Keep your eyes on God, Scott and your heart will heal.
Stuck, Kate and I were referring to the choir couple who first used the word “safe”, not to the orthodox writer of the article who only used it ironically.
Kate; unless you have edited your #3 (and I don’t believe you would without saying so) it would appear on reflection that I read your #3 carelessly without seeing your,
“and I don’t think we should aspire to the kind of “safety” that the couple seems to mean”.
In truth, this could have happened as a result of certain prejudices that I developed in my growing years lets say the first 50. with the last 15 being called my (praise God) maturing years (to which I am still prayfully experiencing. I ask your forgiveness for the ensuing confusion.
Ellie; Whatever the purpose of the writer in His final paragraph and only he can clarify, the term “safe enviornment” was used by two separate entities for two very different reasons. I contend that one was valid the other was not. If this is not understood I mean that the two singers had no reason according to the article to feel unsafe.

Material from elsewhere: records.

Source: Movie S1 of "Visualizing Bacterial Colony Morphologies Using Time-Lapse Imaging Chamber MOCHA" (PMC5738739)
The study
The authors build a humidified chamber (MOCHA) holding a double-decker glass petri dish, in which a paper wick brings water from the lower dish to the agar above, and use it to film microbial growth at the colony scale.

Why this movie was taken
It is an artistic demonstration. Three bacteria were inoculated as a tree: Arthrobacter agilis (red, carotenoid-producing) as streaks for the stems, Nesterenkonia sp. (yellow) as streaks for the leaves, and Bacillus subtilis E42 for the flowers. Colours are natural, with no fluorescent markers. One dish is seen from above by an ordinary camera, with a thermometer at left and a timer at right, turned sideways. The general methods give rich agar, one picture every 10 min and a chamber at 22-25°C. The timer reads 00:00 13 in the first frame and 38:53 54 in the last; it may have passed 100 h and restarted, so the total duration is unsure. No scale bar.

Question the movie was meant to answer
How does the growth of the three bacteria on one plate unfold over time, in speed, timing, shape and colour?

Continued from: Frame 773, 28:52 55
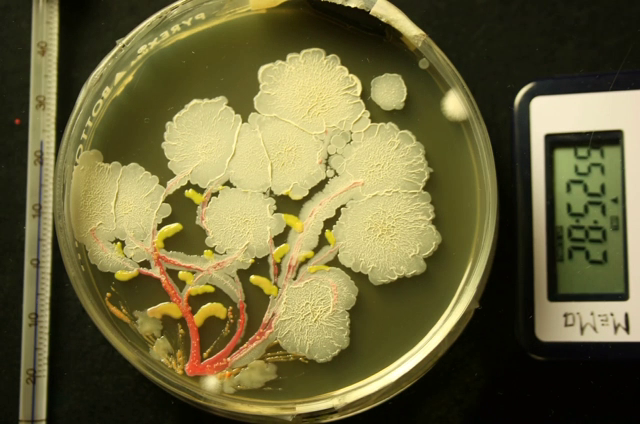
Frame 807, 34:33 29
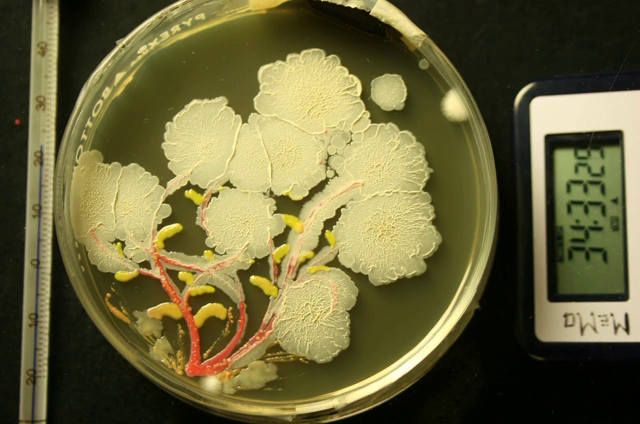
None of the populations spreads measurably over these nearly six hours, so the flowers' standstill now spans about 29 hours. The *B. subtilis* flowers facing open agar on the right keep every lobe and fold in place, and the probable mould holds its outline.

The small satellites crowded between the upper and right-hand flowers also remain distinct, neither enlarging nor being absorbed by their large neighbours. Cells there probably share agar drained from all sides, and matrix-bound films with little growth pressure have no means of merging. The isolated satellite, with far more open agar around it, is equally still. Crowding alone therefore cannot explain the present arrest, although it probably stopped the clustered colonies sooner.

*Nesterenkonia* leaves no longer widen, and exposed *A. agilis* keeps its red. The pale bumps along the *A. agilis* trunk and right-hand stem remain, some a little larger, so a few sites may still be growing there. Dormancy, very slow growth or balanced turnover all remain possible elsewhere.

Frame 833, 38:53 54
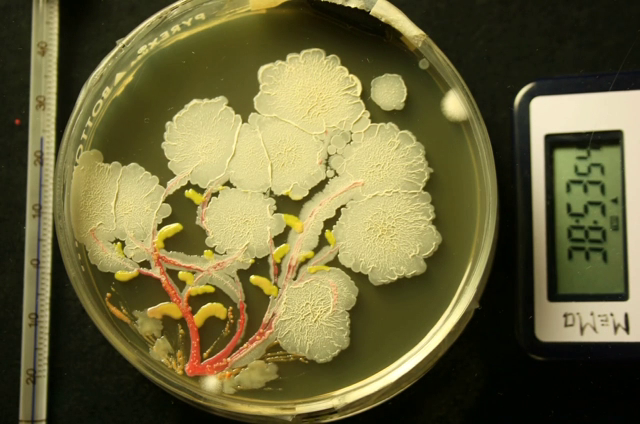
*B. subtilis* ends as it has stood for about 33 hours, with every free lobe, fold and seam in place over these last four, including where the right-hand pair faces bare agar. The probable mould and isolated satellite also hold their outlines. The thermometer reads about 1.5°C higher, with no visible response, so the slight earlier dip was probably not what held growth back. The pale bumps on the *A. agilis* trunk and right-hand stem are at their clearest, the only hint of continuing growth.

The timer restarted once: pictures ten minutes apart add up to about 139 hours. *B. subtilis* set most of its outline in the first two days, spreading quickly, then wrinkling as it slowed. *A. agilis* built up pigmented biomass in place and lost exposed red on its upper branches to a pale film. *Nesterenkonia* leaves stayed compact but kept broadening for days after the flowers slowed. Local food depletion and a stiff matrix probably fixed the flowers' borders, but the movie tests neither directly, nor whether the cells are now dormant, dead or slowly turning over.

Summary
Three bacterial populations grow from living ink, feeding on the same agar. *Bacillus subtilis* flowers surface between about 5:40 and 7:20, thicken mainly in place to about 13 h, then spread, fastest at about 22-27 h. Their rims become scalloped, and touching flowers keep raised seams (29:43). Expansion then slows steadily while folds spread from about 32-35 h, probably because growth within a stiff matrix buckles the film; by about 105 h the flowers stand still. *Arthrobacter agilis* fills its streaks from about 4 h and reddens as carotenoid-bearing biomass accumulates, until pale film veils its upper branches. *Nesterenkonia* leaves are faintly traceable by 19 h, thick and yellow by 46 h, and keep broadening to about 130 h. A probable mould appears at about 46-48 h near the right-hand rim, spreads most before 86 h and stops near 105 h; a second grows at the tree base. The timer restarted once, so the film lasts about 139 h. Local food depletion, waste or matrix stiffness may fix the borders; dormancy and death cannot be distinguished.

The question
The movie answers it clearly for order and shape, partly for speed and colour. *B. subtilis* spreads first and farthest, making lobed, then wrinkled, films; *A. agilis* and *Nesterenkonia* stay close to their streaks. The empty tree at 00:00 13, broad lobed flowers with faint leaves at 29:43, and folded flowers with yellow leaves at 63:06 show this sequence. The matching flower outlines at 13:51 and 38:53 after the restart show their plateau. The plateau is not shared: leaves broaden and stems are overgrown long after the flowers slow. Growth rates cannot be compared strictly, because seeding was uneven, there is no scale bar, thickness is unmeasured, neighbours interact and temperature drifts between about 22 and 25°C. Colour mixes biomass, pigment per cell and lighting.

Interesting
1. Pale, lobed film lines the thick *A. agilis* stem by about 25 h, ahead of the flower front, and later veils the upper branches, cutting their exposed red by about two fifths between 55 h and the end. It is probably *B. subtilis*, using the streaks as wet tracks or food, or smeared there at inoculation; in other work its surfactin drives flow along corners [PMC9603562]. I am fairly confident of the overgrowth, not the cause. Labelled *B. subtilis* meeting live, killed or inert streaks would test this.

2. *B. subtilis* slows beside bare agar where the probable mould still grows, and does not resume when the plate warms by about 2°C near 114-119 h. This argues against plate-wide exhaustion or cooling, though moulds may have different needs. I am confident of the arrest, unsure why. Reinoculating that agar, adding nutrients or water at the rim, and testing matrix mutants would separate the causes.

3. From about 70 h, *Nesterenkonia* leaves near the tree base turn tan, most where one touches a greyish base colony, while upper leaves stay more nearly lemon yellow. Because it is local, lighting alone is unlikely. From about 90-105 h, small pale bumps also dot the *A. agilis* trunk; they may be papillae, other cells or crystals. I am moderately sure of both changes, not their causes. Pigment extraction from leaves grown alone and with each neighbour, and restreaking the bumps, would test them.

The action they took therefore was political in nature and perhaps was an emotional response supported by other members of (in my opinion) a dysfunctional (supposedly) Christian community.
Consequently the action of the writer was based on his orthodox opinions which parallel my own.
I apologize to you, et al, for the confusion that started this thread in the first place.
Maybe I need a break from this “blogging” but it is a comfort to my human loneliness.
“I mean that the two singers had no reason according to the article to feel unsafe.”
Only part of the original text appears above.